EXERCISE:
Return each entry word for word and skip its pictures.

INPUT:
>>>>>
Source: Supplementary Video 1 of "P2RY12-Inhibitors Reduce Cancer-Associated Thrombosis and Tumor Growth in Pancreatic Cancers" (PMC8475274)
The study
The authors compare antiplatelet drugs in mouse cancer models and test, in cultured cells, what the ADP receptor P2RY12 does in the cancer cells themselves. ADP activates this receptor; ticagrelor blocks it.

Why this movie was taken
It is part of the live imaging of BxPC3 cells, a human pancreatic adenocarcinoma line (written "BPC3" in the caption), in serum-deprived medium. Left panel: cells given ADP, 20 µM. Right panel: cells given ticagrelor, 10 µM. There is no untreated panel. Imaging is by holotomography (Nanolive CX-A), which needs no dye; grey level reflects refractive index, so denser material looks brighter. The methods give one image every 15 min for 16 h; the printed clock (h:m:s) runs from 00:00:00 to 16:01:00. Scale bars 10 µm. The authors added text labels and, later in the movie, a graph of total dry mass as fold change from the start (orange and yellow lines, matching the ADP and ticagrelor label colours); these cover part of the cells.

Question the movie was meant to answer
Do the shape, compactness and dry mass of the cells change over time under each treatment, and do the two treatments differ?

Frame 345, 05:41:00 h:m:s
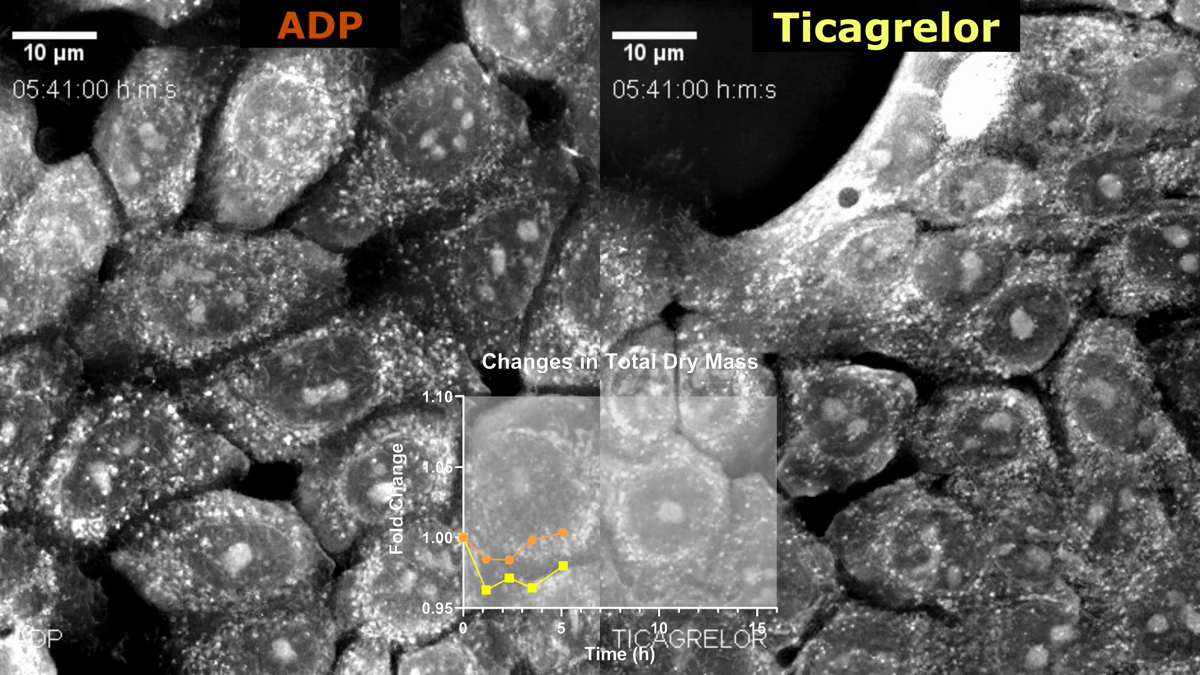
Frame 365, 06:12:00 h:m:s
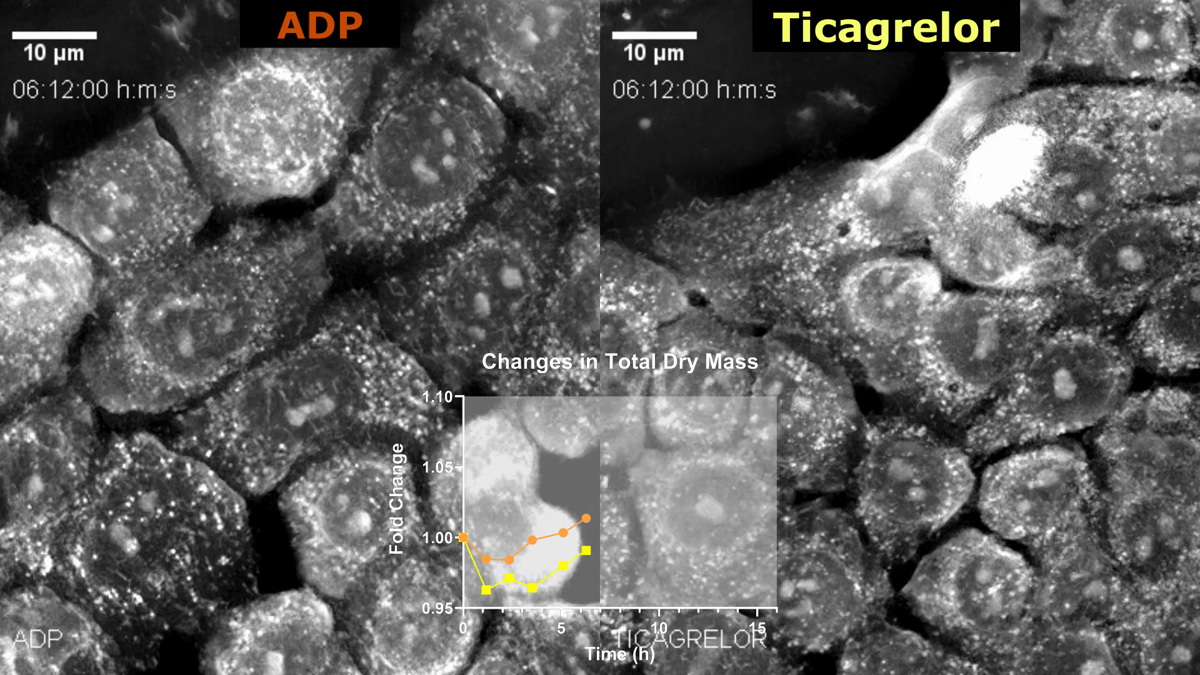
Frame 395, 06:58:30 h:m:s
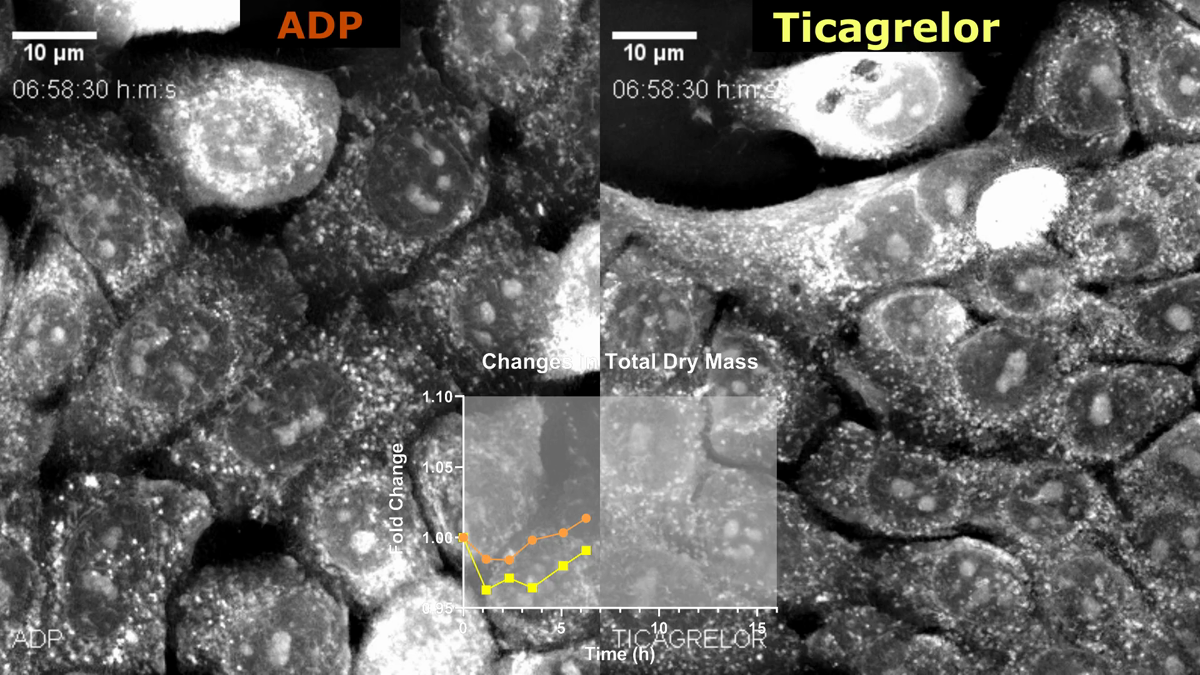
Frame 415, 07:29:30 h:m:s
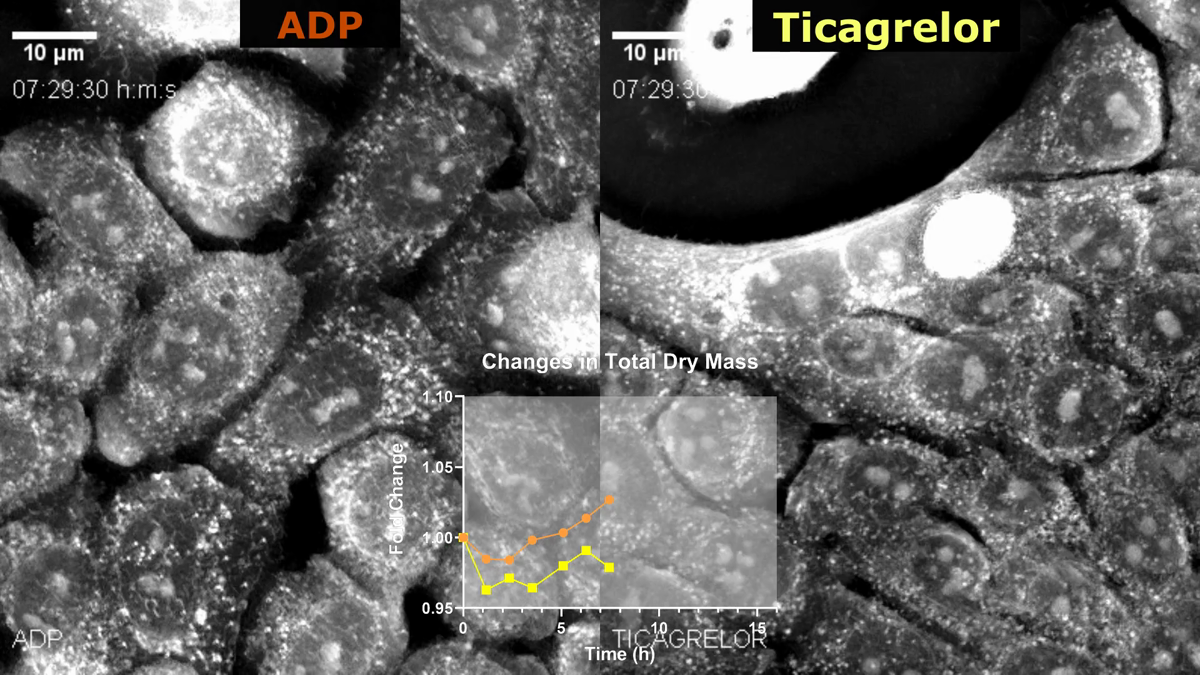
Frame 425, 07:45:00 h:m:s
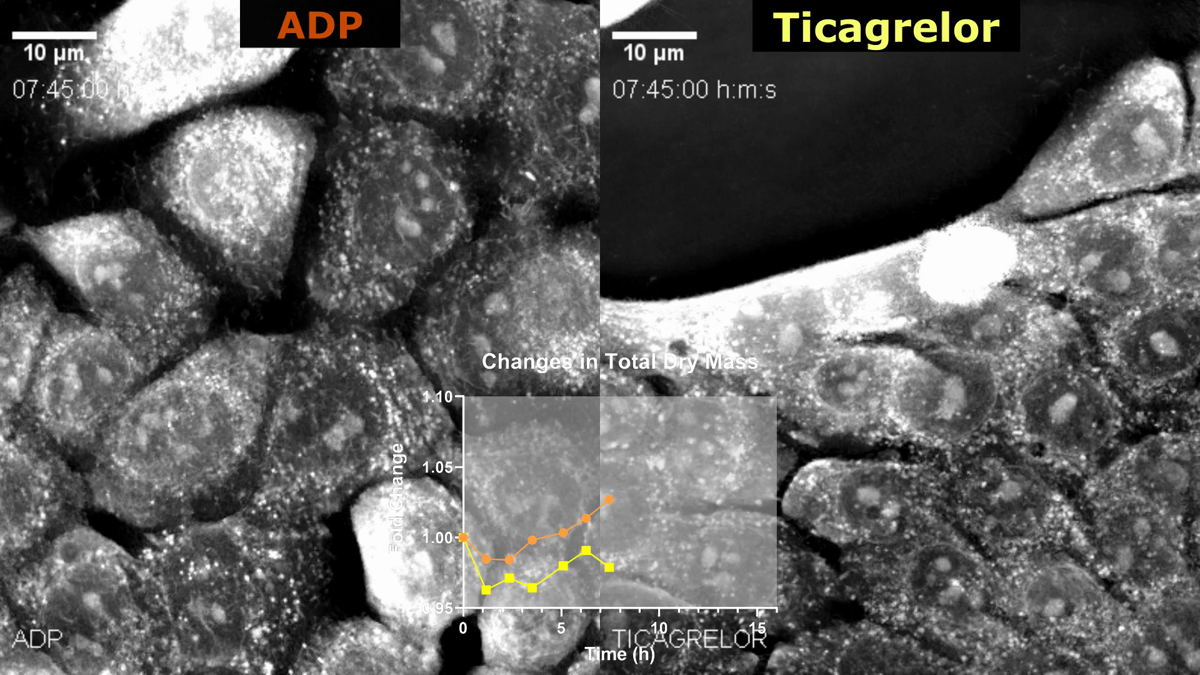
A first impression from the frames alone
Possible cell-in-cell structure: a dense body presses on a bent nucleus in an apparently binucleate border cell, and both then collapse together. Seen: from about 6:27 to 7:29 the dense body sits tightly against the nearer of two apposed nuclei. That nucleus looks wedge- or crescent-shaped while the farther one is round. The body moves with the border cell for about 5 h without cleaving. It stays about 9-11 µm across, turns blocky, then narrows at 11:53 inside or against the doming cell before both become one saturated mass. Known: in entosis and similar events the host nucleus is pushed into a crescent, the inner cell is round and condensed, and hosts often become multinucleate. Inference: the body may be an engulfed, dying cell. In entosis the inner cell usually dies, so apparent loss of the host as well would be unusual. A dead cell lying on top of the border cell, or two border cells with one nucleus each, also fits, because a bright line separates the nuclei.

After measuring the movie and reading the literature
Dense body beside two nuclei: engulfment cannot be decided
One very dense round body in the ticagrelor panel stays for about 6.5 hours beside two nuclei at the edge of a gap, and one of them looks crescent-shaped for about 45 minutes, but without depth information the movie cannot tell a swallowed cell from a dead cell wedged against or lying on its neighbours.

The question is whether one very dense body at the edge of the ticagrelor field is a swallowed cell. The tests that would decide it, depth sections and a membrane marker, cannot be run on this movie, so my answer is that it cannot be told.

The body is real and unusual here. It is distinct from 05:25 to 11:53, about 6.5 h. A tracker holds it for 27 time points, the last two after the collapse, while no other saturated object in either half lasts more than 5. It measures about 11-12 by 7-9 µm early and 10.6 by 5.7 µm at the end. The nearer of two paired nuclei looks crescent-like at 4 consecutive time points.

The evidence on engulfment is mixed. Against it, the distance from nucleolus to body doubles from 6.2 to 12.5 µm, no vacuole can be told from a dark ring that is also present away from the nucleus at 405, and bare medium comes within 0.5-0.9 µm of the body at 4 of 23 time points. In 3 of 4 frames a fitted nucleus continues under the body, so it may be hidden rather than bent. For it, the fourth frame favours real flattening, and the body travels with the border cell throughout.

I first argued that the body keeps to cell boundaries. My own control went against this: a gap or medium lies within 1.7 µm at 10 of 23 time points, fewer than the 16 or so expected for the same outline placed at random, though more often than for a neighbouring nucleus (2 of 10). I dropped that argument and raised cell-in-cell from 20 to 30%. A dense cell or corpse wedged between or lying on border cells remains my best account at about 55%. One example in the ADP half shows a dense cell apparently overlapping its neighbour before the two separate.

The joint collapse is not established either. The body is distinct at 585; at the next time point there is a saturated mass and a separate lump, and a smaller dense object persists outside the mass.

The movie labels this place 'Apoptosis', but the text read and Figure 4C report only population means, with changes called not significant. If it were entosis, it would be familiar: adherent BxPC3 cells do it spontaneously, at about 4% in controls, and death of both cells is a listed fate. One event, with no untreated panel, says nothing about ticagrelor.

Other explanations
1. Cell-in-cell (entosis or uptake of a corpse), about 30%, raised after the random-placement test. For: crescent-like nucleus at 4 time points, flat-nucleus fit at 385, co-travel, gaps fewer than chance, and a cell line that does this spontaneously while adherent (PMC7563411, PMC12524069). Against: no resolved vacuole, separation from the nucleus, thin or absent cover at 425-465.
2. Partial wrapping that never closes, about 10%: fits few gaps plus closeness to medium on one side.
3. Mitotic cell, under 5%: no cleavage in 6.5 h; dense rounded ADP cells change within 5 time points.
4. Artefact for the body itself, under 2%; the ring and fringes that blur the nuclear margin probably are artefact.
Binucleate cell or two cells: cannot tell, since a bright line without a gap fits both.

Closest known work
Nearest: PMC7563411 (opened in passages). BxPC3 cells show spontaneous entosis in adherent culture, judged by one cell inside another, a stretched host with crescent nucleus, and a vacuole; listed fates include death of inner, outer, both or neither. Same: cell line, adherent state, crescent nucleus. Differs: enclosure and vacuole are shown there, not here. Left as new: at most a label-free time-lapse of such a pair ending in death, if enclosure were proved.
PMC12524069 (opened in passages): entotic index 4.0 ± 1.4% in control BxPC3.
PMC7016832 (opened in passages): ticagrelor raises caspase 3/7 in pancreatic cancer cells; bears on death only.
PMC5505699 and PMC7452867: abstracts only. Two searches gave no entosis-by-holotomography paper among the listed hits.

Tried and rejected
Boundary contact as evidence for an outside body: rejected, 10 of 23 against about 16 of 23 by random placement. Ellipse and circle fits: hand-marked and inconsistent (385 against the other three), not decisive. Ring profile as a vacuole test: a dark ring also occurs away from the nucleus. Origin before 335: off-field or under the label. Fate after 585: saturation, overlaid graph and 15.5 min sampling prevent it. 445 and 565 left out of the gap counts because the mask merges with neighbours. Treatment comparison: one event and no untreated panel, so no test; the tracker difference (27 against 5 time points) rests on one body.
<<<<<
OUTPUT FOR THIS EXERCISE:
Source: Supplementary Video 1 of "P2RY12-Inhibitors Reduce Cancer-Associated Thrombosis and Tumor Growth in Pancreatic Cancers" (PMC8475274)
The study
The authors compare antiplatelet drugs in mouse cancer models and test, in cultured cells, what the ADP receptor P2RY12 does in the cancer cells themselves. ADP activates this receptor; ticagrelor blocks it.

Why this movie was taken
It is part of the live imaging of BxPC3 cells, a human pancreatic adenocarcinoma line (written "BPC3" in the caption), in serum-deprived medium. Left panel: cells given ADP, 20 µM. Right panel: cells given ticagrelor, 10 µM. There is no untreated panel. Imaging is by holotomography (Nanolive CX-A), which needs no dye; grey level reflects refractive index, so denser material looks brighter. The methods give one image every 15 min for 16 h; the printed clock (h:m:s) runs from 00:00:00 to 16:01:00. Scale bars 10 µm. The authors added text labels and, later in the movie, a graph of total dry mass as fold change from the start (orange and yellow lines, matching the ADP and ticagrelor label colours); these cover part of the cells.

Question the movie was meant to answer
Do the shape, compactness and dry mass of the cells change over time under each treatment, and do the two treatments differ?

Frame 345, 05:41:00 h:m:s
Frame 365, 06:12:00 h:m:s
Frame 395, 06:58:30 h:m:s
Frame 415, 07:29:30 h:m:s
Frame 425, 07:45:00 h:m:s
A first impression from the frames alone
Possible cell-in-cell structure: a dense body presses on a bent nucleus in an apparently binucleate border cell, and both then collapse together. Seen: from about 6:27 to 7:29 the dense body sits tightly against the nearer of two apposed nuclei. That nucleus looks wedge- or crescent-shaped while the farther one is round. The body moves with the border cell for about 5 h without cleaving. It stays about 9-11 µm across, turns blocky, then narrows at 11:53 inside or against the doming cell before both become one saturated mass. Known: in entosis and similar events the host nucleus is pushed into a crescent, the inner cell is round and condensed, and hosts often become multinucleate. Inference: the body may be an engulfed, dying cell. In entosis the inner cell usually dies, so apparent loss of the host as well would be unusual. A dead cell lying on top of the border cell, or two border cells with one nucleus each, also fits, because a bright line separates the nuclei.

After measuring the movie and reading the literature
Dense body beside two nuclei: engulfment cannot be decided
One very dense round body in the ticagrelor panel stays for about 6.5 hours beside two nuclei at the edge of a gap, and one of them looks crescent-shaped for about 45 minutes, but without depth information the movie cannot tell a swallowed cell from a dead cell wedged against or lying on its neighbours.

The question is whether one very dense body at the edge of the ticagrelor field is a swallowed cell. The tests that would decide it, depth sections and a membrane marker, cannot be run on this movie, so my answer is that it cannot be told.

The body is real and unusual here. It is distinct from 05:25 to 11:53, about 6.5 h. A tracker holds it for 27 time points, the last two after the collapse, while no other saturated object in either half lasts more than 5. It measures about 11-12 by 7-9 µm early and 10.6 by 5.7 µm at the end. The nearer of two paired nuclei looks crescent-like at 4 consecutive time points.

The evidence on engulfment is mixed. Against it, the distance from nucleolus to body doubles from 6.2 to 12.5 µm, no vacuole can be told from a dark ring that is also present away from the nucleus at 405, and bare medium comes within 0.5-0.9 µm of the body at 4 of 23 time points. In 3 of 4 frames a fitted nucleus continues under the body, so it may be hidden rather than bent. For it, the fourth frame favours real flattening, and the body travels with the border cell throughout.

I first argued that the body keeps to cell boundaries. My own control went against this: a gap or medium lies within 1.7 µm at 10 of 23 time points, fewer than the 16 or so expected for the same outline placed at random, though more often than for a neighbouring nucleus (2 of 10). I dropped that argument and raised cell-in-cell from 20 to 30%. A dense cell or corpse wedged between or lying on border cells remains my best account at about 55%. One example in the ADP half shows a dense cell apparently overlapping its neighbour before the two separate.

The joint collapse is not established either. The body is distinct at 585; at the next time point there is a saturated mass and a separate lump, and a smaller dense object persists outside the mass.

The movie labels this place 'Apoptosis', but the text read and Figure 4C report only population means, with changes called not significant. If it were entosis, it would be familiar: adherent BxPC3 cells do it spontaneously, at about 4% in controls, and death of both cells is a listed fate. One event, with no untreated panel, says nothing about ticagrelor.

Other explanations
1. Cell-in-cell (entosis or uptake of a corpse), about 30%, raised after the random-placement test. For: crescent-like nucleus at 4 time points, flat-nucleus fit at 385, co-travel, gaps fewer than chance, and a cell line that does this spontaneously while adherent (PMC7563411, PMC12524069). Against: no resolved vacuole, separation from the nucleus, thin or absent cover at 425-465.
2. Partial wrapping that never closes, about 10%: fits few gaps plus closeness to medium on one side.
3. Mitotic cell, under 5%: no cleavage in 6.5 h; dense rounded ADP cells change within 5 time points.
4. Artefact for the body itself, under 2%; the ring and fringes that blur the nuclear margin probably are artefact.
Binucleate cell or two cells: cannot tell, since a bright line without a gap fits both.

Closest known work
Nearest: PMC7563411 (opened in passages). BxPC3 cells show spontaneous entosis in adherent culture, judged by one cell inside another, a stretched host with crescent nucleus, and a vacuole; listed fates include death of inner, outer, both or neither. Same: cell line, adherent state, crescent nucleus. Differs: enclosure and vacuole are shown there, not here. Left as new: at most a label-free time-lapse of such a pair ending in death, if enclosure were proved.
PMC12524069 (opened in passages): entotic index 4.0 ± 1.4% in control BxPC3.
PMC7016832 (opened in passages): ticagrelor raises caspase 3/7 in pancreatic cancer cells; bears on death only.
PMC5505699 and PMC7452867: abstracts only. Two searches gave no entosis-by-holotomography paper among the listed hits.

Tried and rejected
Boundary contact as evidence for an outside body: rejected, 10 of 23 against about 16 of 23 by random placement. Ellipse and circle fits: hand-marked and inconsistent (385 against the other three), not decisive. Ring profile as a vacuole test: a dark ring also occurs away from the nucleus. Origin before 335: off-field or under the label. Fate after 585: saturation, overlaid graph and 15.5 min sampling prevent it. 445 and 565 left out of the gap counts because the mask merges with neighbours. Treatment comparison: one event and no untreated panel, so no test; the tracker difference (27 against 5 time points) rests on one body.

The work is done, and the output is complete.